_What the task asks_
Return each line exactly as written. Begin with the first line of the entries and end with the line that has "Why this recording was made".

[Saved data entries]

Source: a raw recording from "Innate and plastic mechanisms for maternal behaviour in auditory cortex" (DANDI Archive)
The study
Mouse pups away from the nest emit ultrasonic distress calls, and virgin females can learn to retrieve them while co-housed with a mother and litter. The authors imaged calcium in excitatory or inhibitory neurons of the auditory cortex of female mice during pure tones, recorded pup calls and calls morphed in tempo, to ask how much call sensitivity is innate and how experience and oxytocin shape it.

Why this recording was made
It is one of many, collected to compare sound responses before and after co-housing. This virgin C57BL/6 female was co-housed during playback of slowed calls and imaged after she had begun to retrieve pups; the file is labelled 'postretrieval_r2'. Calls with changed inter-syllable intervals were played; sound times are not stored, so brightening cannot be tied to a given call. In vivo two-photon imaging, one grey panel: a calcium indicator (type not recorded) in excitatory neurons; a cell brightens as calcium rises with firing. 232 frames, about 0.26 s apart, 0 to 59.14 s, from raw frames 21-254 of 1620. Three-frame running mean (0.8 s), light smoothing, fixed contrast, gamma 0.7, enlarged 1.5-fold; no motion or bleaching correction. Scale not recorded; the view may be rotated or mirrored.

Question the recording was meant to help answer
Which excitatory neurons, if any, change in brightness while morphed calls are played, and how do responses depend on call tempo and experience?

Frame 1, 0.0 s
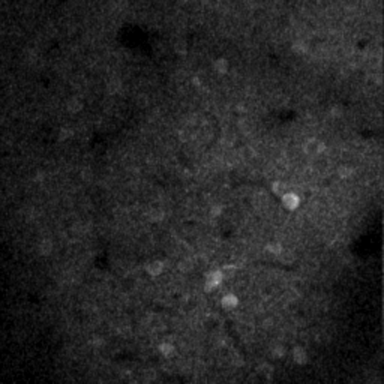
Excitatory neurons of the auditory cortex receive sound-driven input from the thalamus and from one another. When one fires, voltage-gated channels admit calcium, the indicator binds it, and the soma brightens, then fades over roughly a second as calcium is pumped out, so the signal is a slow trace of spiking. In other work, co-housing with a mother and litter, together with oxytocin, reshapes how these cells respond to pup calls. This recording asks which cells in a female that now retrieves pups respond when the gaps between syllables are changed.

At the outset most of the labelled population looks quiet: many somata barely rise above the diffuse neuropil, a mesh of dendrites and axons, and some show as faint rings because the indicator is largely kept out of the nucleus. Three somata stand out, two of them close neighbours and one farther off. Two of these look filled rather than ringed, so their brightness may reflect heavy expression or indicator in the nucleus as much as recent firing; one frame cannot separate these. Short bright segments nearby are probably dendrites. The dark patches and bands are probably blood vessels, which contain no indicator and shadow the tissue beneath. Only changes from this baseline will reveal activity.

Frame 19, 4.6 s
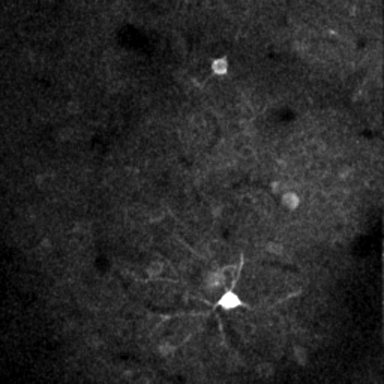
Between 3.8 and 4.6 s two excitatory neurons, far apart, went from near baseline to bright, probably each firing a burst. The lower cell of the neighbouring pair responds most: its soma saturates the display, hiding the true peak, and dendrites radiating from it become visible. Spikes probably travelled back into these dendrites and opened calcium channels there, though synaptic input could add calcium too. The second cell lights as a ring with a short process beside it, its nucleus still dimmer. The upper cell of the pair joins weakly, its soma rising and its curved dendrite appearing just after the lower cell's rise. Most other somata stay quiet, so activity is sparse. A shared sound could have driven these cells, but so could spontaneous firing.

Before this, the upper cell had faded over about 3 s, suggesting that calcium was falling from earlier firing. A small spot, perhaps a dendrite in cross-section, and a short process some way from it also brightened and faded. The isolated bright soma barely changes, which favours strong expression there; the lower cell of the pair, however, is clearly responsive.

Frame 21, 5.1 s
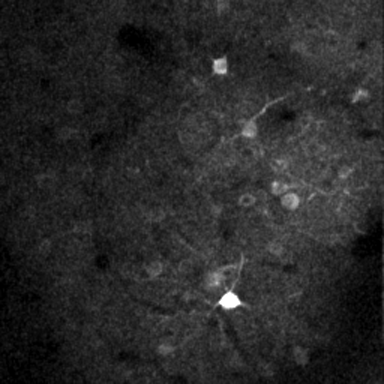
A second set of excitatory neurons has probably become active as calcium from the first burst clears, and the surrounding neuropil rises with them. Over 0.5 s, a soma beside a smaller vessel emerges with a long, probably apical, dendrite. The small cell touching the isolated bright soma brightens, a nearby cell appears as a ring around a dark nucleus, and thin processes light up around them. The diffuse signal of unresolved dendrites and axons rises by about 5% across the field, most in the part that holds these cells. That fits a widely shared input better than excitation confined to a few neighbours, but does not identify it.

The strongly responding cell of the pair remains saturated while most of its dendrites fade. Thin dendrites have much membrane for their volume, so pumps can clear calcium there faster than from the soma. The process beside the other early responder fades too, and its soma looks less ringed.

However, a small depth shift could also hide some processes and reveal others; the isolated soma's altered internal texture supports that caution. Whether the new cells fade like transients will help decide.

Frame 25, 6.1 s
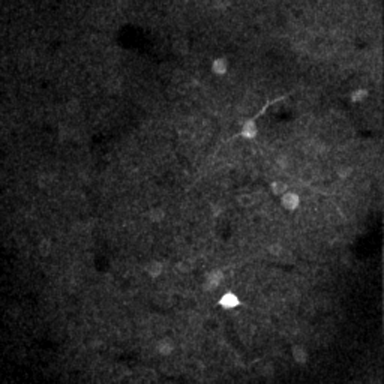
Calcium is probably clearing from most of the second set of excitatory neurons, while the cell beside the vessel stays raised. The ringed neuron weakens by 5.6 s and is barely distinguishable at 6.1 s, the small cell touching the isolated soma dims more modestly, and the thin processes around them sink into the neuropil. A decline over about a second fits extrusion after brief firing.

The vessel-side neuron keeps a bright soma and proximal apical dendrite, so it may still be spiking or clearing calcium slowly. Its distal apical spots disappear while finer basal branches become clearer, a swap that global clearance would not readily produce; a small depth shift therefore probably contributes, and some of the fading may not be calcium.

Among the first responders, the distant cell dims, now lacking its angular outline, whereas the lower cell of the pair remains saturated after its upward dendrite faded by about 5.6 s. Saturation could conceal a substantial fall in its somatic calcium.

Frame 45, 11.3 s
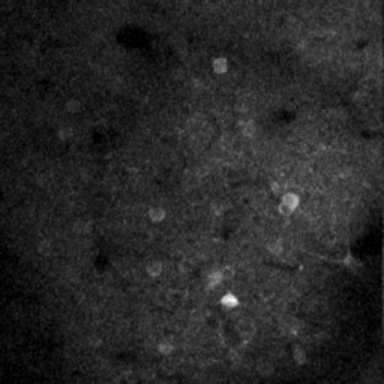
Activity is passing from one small group of excitatory neurons to another. The vessel-side cell holds its soma and proximal dendrite bright until about 7.9 s, then sinks almost into the neuropil by 9.5-10.5 s while its neighbours stay visible. This favours a genuine, prolonged calcium transient, though depth shift may still affect its fine branches. The lower cell of the pair leaves saturation and declines over seconds, probably clearing a large calcium load.

By 7.9 s the upper pair cell brightens and its long dendrites emerge, most fading by 9.5 s. At the same time, a distant cell flashes as a ring with a process, almost gone within a second, and a dendritic spot becomes bright, peaking near 8.7 s. Another soma rises at 10.5 s; by 11.3 s a ringed cell appears against the isolated soma, and branching processes light beside the large vessel. Near-synchrony at 7.9 s could reflect a call or spontaneous network activity.

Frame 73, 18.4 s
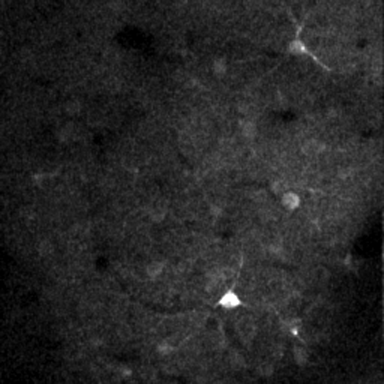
A quieter spell is interrupted by the cell beside the smaller vessel, then ends in activity shared by separated excitatory neurons. Calcium is mostly clearing at first: the ringed cell against the isolated soma and the branches beside the large vessel are largely gone by 12.5 s, and the lower cell of the pair declines to its dimmest since its first burst. Brief signals still appear, including a small ringed neuron that peaks near 12.3 s and a short dendritic segment at 14.8 s. At about 15 s the cell beside the smaller vessel regains its soma and dendrite for about 2 s while the neuropil across the field rises by about 5%. Both did much the same near 5 s, so a broad input probably reached this cortex again.

Between 17.2 and 18.4 s the lower pair cell saturates again and its apical and basal dendrites reappear, strengthening the case for spike bursts that invade the dendrites. A distant neuron emerges with several dendrites, and the dendritic spot brightens along a thin process. That spot was also bright at 12.5-13.6 s without a burst in the pair cell, so it probably belongs to another neuron or received local input. A call or spontaneous network activity could explain this coincidence.

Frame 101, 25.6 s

_Response to this task_
Source: a raw recording from "Innate and plastic mechanisms for maternal behaviour in auditory cortex" (DANDI Archive)
The study
Mouse pups away from the nest emit ultrasonic distress calls, and virgin females can learn to retrieve them while co-housed with a mother and litter. The authors imaged calcium in excitatory or inhibitory neurons of the auditory cortex of female mice during pure tones, recorded pup calls and calls morphed in tempo, to ask how much call sensitivity is innate and how experience and oxytocin shape it.

Why this recording was made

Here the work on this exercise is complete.